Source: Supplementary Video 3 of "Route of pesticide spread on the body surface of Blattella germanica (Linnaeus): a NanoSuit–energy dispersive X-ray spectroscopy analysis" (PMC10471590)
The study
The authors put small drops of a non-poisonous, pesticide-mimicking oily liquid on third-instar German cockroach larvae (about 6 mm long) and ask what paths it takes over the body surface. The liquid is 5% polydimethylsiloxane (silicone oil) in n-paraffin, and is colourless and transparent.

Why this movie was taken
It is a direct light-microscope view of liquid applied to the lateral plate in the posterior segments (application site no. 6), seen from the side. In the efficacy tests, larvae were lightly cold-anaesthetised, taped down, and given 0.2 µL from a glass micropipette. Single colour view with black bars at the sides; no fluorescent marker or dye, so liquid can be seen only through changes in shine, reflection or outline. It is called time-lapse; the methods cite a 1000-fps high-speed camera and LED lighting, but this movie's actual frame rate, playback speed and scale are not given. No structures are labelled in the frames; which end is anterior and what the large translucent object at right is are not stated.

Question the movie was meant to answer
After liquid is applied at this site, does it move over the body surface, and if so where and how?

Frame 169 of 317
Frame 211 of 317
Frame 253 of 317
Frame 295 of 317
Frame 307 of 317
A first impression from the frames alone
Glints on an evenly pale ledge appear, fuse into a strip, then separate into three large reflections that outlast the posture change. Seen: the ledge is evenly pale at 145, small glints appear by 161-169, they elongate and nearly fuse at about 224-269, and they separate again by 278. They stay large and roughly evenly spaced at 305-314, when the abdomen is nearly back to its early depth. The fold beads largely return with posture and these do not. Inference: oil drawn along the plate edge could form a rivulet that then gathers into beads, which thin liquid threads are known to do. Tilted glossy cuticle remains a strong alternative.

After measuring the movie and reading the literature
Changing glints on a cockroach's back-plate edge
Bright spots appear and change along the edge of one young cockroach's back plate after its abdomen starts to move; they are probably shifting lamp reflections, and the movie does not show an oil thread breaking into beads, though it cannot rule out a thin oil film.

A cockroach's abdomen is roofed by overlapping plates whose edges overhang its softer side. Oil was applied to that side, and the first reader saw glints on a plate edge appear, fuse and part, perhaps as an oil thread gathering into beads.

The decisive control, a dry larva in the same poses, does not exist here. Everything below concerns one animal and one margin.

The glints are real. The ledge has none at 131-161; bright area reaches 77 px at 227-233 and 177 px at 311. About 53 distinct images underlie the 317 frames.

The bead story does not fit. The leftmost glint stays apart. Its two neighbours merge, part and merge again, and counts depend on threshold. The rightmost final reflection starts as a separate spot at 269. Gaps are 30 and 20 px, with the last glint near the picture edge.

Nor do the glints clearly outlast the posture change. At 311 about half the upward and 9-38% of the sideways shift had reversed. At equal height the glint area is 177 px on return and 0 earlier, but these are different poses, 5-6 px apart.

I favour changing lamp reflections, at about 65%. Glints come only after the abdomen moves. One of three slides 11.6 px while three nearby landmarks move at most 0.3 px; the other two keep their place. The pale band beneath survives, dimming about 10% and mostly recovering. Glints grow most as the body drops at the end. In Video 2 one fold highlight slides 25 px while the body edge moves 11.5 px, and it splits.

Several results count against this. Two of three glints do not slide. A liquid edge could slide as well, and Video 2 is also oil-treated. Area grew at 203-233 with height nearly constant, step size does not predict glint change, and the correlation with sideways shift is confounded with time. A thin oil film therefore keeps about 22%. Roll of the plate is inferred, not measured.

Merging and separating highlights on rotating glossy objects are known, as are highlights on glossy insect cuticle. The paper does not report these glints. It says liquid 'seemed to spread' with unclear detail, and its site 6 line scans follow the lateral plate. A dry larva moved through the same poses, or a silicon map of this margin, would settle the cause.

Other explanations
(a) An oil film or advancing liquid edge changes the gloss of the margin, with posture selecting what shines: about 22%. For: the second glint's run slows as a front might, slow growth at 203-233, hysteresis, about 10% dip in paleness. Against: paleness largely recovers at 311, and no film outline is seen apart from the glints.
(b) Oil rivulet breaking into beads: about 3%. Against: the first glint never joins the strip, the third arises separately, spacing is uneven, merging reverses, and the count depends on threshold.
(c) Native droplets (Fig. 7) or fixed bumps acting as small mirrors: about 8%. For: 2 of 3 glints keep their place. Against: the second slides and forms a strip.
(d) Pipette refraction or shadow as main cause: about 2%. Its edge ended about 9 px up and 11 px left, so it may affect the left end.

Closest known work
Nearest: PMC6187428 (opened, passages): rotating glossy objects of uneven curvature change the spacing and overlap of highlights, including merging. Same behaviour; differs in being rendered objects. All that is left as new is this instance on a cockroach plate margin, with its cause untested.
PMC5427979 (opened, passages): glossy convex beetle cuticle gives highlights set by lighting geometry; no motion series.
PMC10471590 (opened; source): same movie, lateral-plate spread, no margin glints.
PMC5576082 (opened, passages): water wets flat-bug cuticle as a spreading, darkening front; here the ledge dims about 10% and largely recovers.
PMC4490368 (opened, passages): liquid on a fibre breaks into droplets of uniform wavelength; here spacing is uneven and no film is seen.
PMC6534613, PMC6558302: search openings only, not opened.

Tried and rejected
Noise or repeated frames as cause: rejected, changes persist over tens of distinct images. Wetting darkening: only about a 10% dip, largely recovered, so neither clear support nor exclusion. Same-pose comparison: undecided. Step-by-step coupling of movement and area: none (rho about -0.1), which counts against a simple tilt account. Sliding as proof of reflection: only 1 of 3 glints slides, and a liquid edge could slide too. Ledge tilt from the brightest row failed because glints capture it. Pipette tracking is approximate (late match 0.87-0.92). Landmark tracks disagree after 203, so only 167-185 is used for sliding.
++++++
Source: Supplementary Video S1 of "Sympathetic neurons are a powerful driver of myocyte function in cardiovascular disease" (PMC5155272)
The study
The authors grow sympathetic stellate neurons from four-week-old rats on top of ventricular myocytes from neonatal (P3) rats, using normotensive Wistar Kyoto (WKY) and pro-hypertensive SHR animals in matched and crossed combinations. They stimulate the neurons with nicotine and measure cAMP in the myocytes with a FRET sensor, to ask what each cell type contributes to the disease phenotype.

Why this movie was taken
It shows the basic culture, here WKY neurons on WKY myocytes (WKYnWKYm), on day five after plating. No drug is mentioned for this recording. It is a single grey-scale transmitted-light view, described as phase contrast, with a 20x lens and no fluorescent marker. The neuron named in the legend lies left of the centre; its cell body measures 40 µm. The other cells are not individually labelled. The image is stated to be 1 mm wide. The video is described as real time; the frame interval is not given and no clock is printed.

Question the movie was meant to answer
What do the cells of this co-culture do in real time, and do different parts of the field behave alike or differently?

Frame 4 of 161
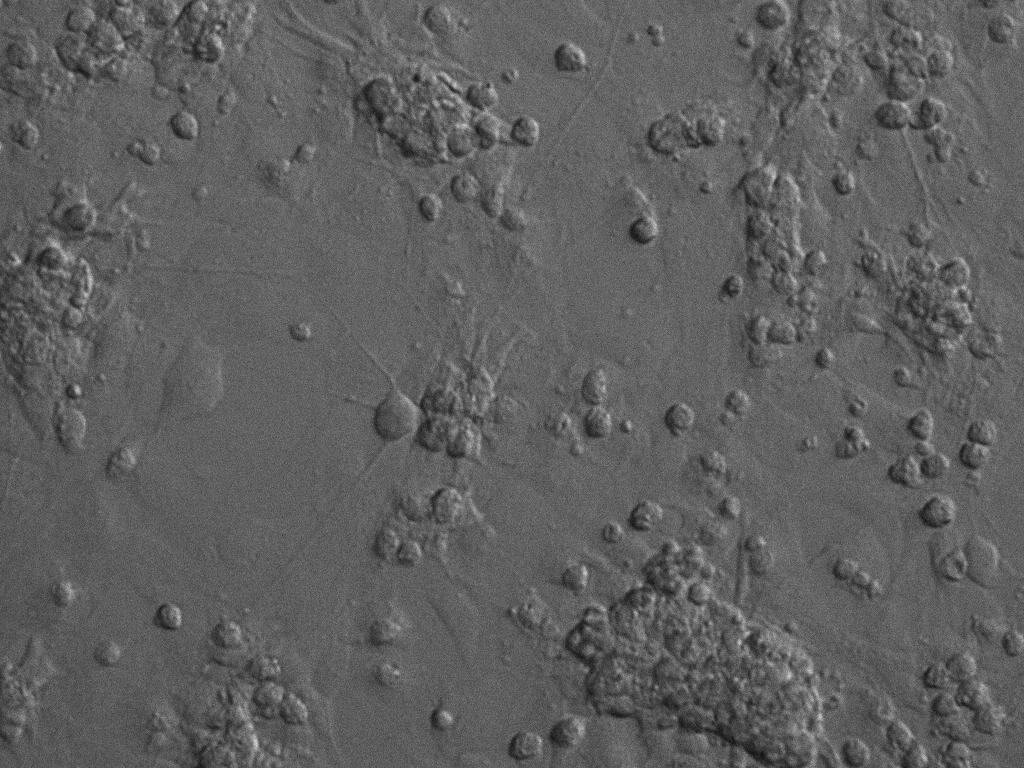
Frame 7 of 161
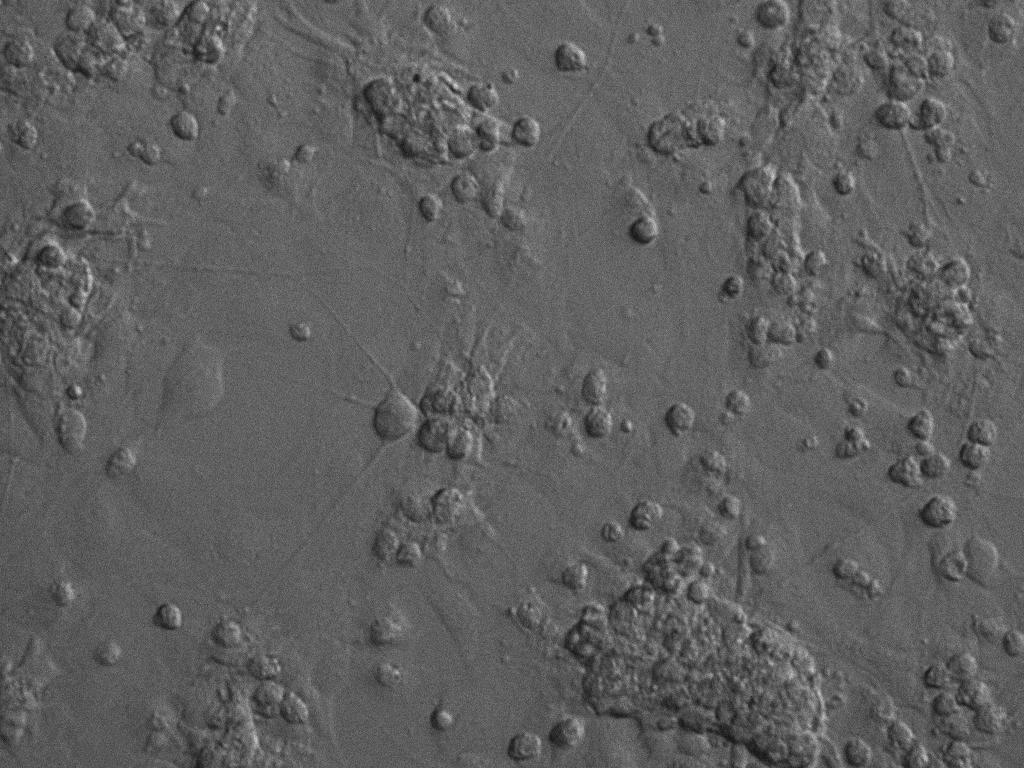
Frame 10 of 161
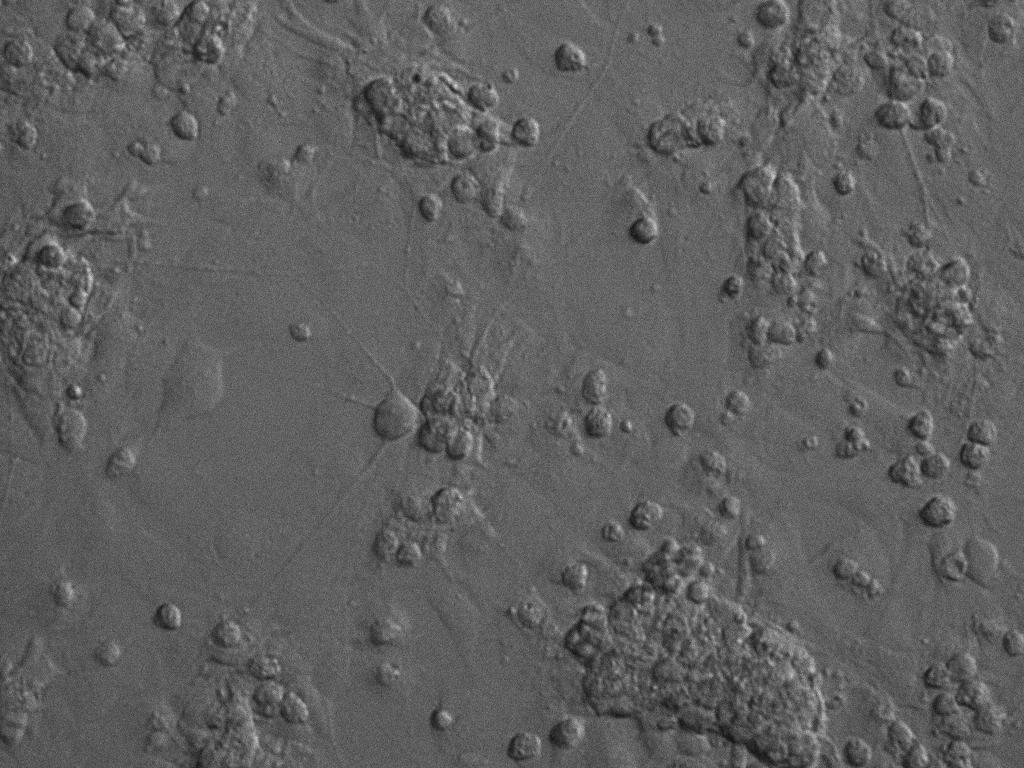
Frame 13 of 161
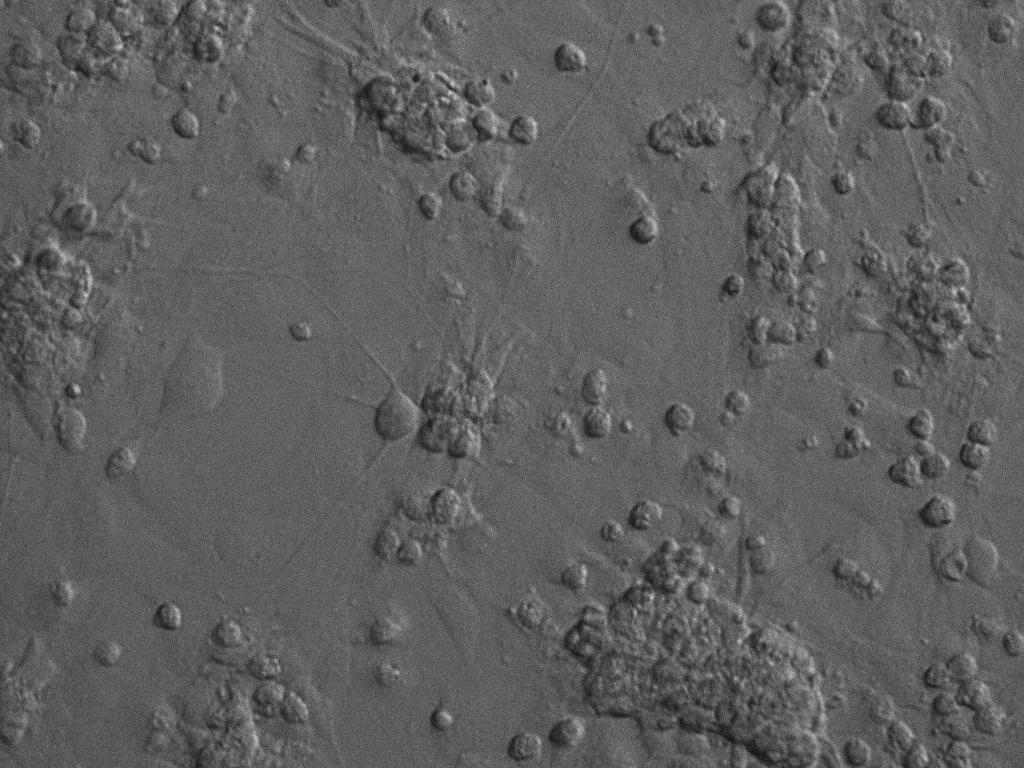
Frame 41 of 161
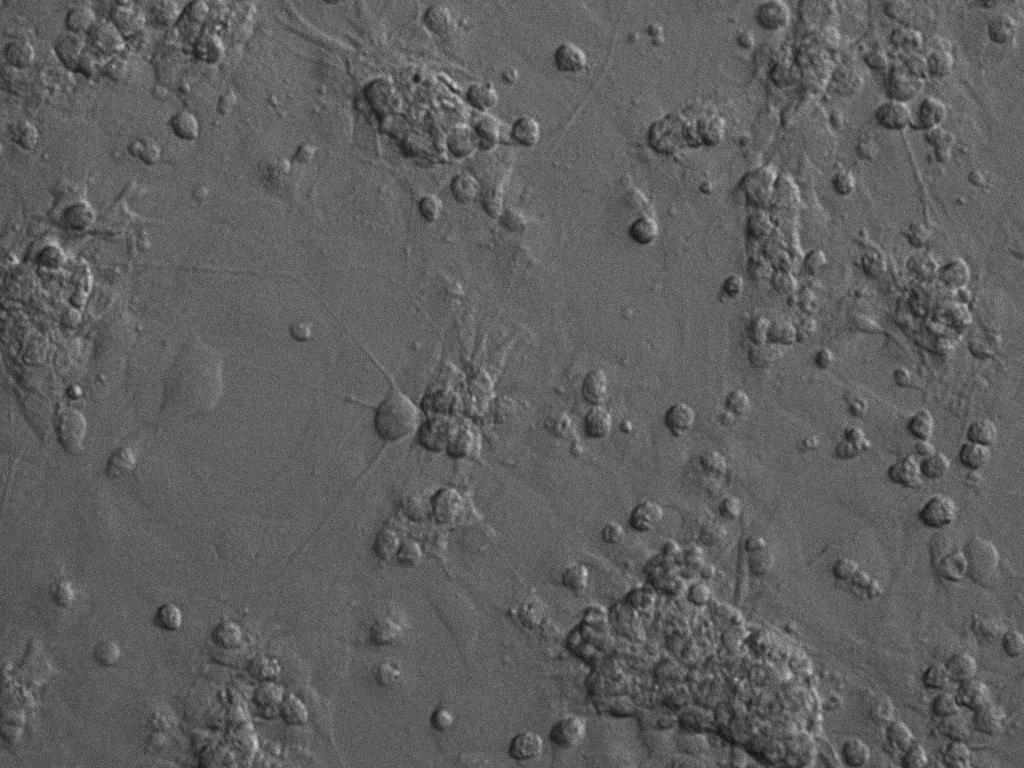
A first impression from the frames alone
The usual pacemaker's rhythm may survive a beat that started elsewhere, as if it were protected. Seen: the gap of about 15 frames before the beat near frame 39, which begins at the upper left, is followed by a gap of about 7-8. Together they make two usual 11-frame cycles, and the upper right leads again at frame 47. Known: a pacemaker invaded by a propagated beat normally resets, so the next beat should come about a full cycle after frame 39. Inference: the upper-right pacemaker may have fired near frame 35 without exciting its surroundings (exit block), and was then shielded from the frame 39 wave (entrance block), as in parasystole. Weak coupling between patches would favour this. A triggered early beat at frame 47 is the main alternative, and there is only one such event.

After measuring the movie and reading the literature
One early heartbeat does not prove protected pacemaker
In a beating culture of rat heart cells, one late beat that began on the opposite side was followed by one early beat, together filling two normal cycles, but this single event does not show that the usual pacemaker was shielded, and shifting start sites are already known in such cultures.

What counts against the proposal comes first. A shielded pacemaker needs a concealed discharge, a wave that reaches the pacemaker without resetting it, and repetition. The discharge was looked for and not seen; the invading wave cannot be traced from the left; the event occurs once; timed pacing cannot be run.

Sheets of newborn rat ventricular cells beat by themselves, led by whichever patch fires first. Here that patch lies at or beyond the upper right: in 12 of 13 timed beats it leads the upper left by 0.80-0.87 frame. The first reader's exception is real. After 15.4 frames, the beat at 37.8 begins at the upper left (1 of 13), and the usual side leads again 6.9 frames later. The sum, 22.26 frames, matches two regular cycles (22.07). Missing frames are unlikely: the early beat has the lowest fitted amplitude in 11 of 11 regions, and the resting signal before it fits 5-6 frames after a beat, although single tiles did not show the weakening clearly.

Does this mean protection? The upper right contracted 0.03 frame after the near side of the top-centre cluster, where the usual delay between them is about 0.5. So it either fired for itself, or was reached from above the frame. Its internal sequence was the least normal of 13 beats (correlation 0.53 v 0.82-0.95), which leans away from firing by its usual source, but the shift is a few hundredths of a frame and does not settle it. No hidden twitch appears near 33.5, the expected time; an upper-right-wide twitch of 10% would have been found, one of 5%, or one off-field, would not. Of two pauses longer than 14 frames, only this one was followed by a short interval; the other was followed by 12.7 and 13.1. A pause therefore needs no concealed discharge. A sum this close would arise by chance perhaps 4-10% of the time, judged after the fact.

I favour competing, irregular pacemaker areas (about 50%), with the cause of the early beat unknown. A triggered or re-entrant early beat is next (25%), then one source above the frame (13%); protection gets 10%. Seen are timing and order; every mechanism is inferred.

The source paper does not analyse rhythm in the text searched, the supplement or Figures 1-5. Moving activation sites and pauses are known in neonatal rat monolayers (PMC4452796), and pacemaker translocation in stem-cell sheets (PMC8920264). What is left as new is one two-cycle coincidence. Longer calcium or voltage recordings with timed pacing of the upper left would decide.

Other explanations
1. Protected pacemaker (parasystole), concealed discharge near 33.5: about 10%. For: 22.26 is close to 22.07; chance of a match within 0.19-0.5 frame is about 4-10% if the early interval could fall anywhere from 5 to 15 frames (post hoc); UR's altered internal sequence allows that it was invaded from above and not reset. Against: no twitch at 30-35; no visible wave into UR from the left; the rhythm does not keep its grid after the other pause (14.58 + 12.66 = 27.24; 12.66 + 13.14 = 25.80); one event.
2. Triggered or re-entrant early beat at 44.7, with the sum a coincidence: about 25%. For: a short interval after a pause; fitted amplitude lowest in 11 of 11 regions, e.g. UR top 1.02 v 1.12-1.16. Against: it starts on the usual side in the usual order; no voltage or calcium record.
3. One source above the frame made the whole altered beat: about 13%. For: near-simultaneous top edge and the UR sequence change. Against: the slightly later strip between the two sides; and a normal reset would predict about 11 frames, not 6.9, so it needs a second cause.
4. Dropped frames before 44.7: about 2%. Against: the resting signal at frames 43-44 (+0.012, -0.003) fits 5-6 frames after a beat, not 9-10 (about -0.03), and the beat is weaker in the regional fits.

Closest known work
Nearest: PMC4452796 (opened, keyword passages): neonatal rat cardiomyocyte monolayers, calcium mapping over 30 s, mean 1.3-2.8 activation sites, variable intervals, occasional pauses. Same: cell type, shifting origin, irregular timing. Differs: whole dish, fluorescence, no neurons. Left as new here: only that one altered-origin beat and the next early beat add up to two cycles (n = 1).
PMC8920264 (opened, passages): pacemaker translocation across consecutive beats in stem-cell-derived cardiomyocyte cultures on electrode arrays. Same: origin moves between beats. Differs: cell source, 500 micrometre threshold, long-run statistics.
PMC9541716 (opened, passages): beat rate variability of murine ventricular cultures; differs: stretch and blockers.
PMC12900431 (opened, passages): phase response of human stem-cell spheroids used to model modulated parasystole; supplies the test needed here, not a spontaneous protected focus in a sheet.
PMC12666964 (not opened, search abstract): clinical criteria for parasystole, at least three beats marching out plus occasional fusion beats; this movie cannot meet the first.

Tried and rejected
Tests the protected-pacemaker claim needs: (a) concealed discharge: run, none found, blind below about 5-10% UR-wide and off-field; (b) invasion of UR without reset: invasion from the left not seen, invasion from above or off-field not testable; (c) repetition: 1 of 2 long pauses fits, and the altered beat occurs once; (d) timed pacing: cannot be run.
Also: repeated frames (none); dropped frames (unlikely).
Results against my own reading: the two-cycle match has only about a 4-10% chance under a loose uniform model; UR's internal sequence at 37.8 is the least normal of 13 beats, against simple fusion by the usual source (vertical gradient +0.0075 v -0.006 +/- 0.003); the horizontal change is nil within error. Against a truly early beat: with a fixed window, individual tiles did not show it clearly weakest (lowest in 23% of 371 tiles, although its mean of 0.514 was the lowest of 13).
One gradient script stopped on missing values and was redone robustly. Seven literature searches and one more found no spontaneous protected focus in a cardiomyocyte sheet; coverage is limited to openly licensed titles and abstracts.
++++++
> Problem description
For the entries above, please state how many lines contain the string "myocytes"; give the number and nothing else.

> Output of the exercise
2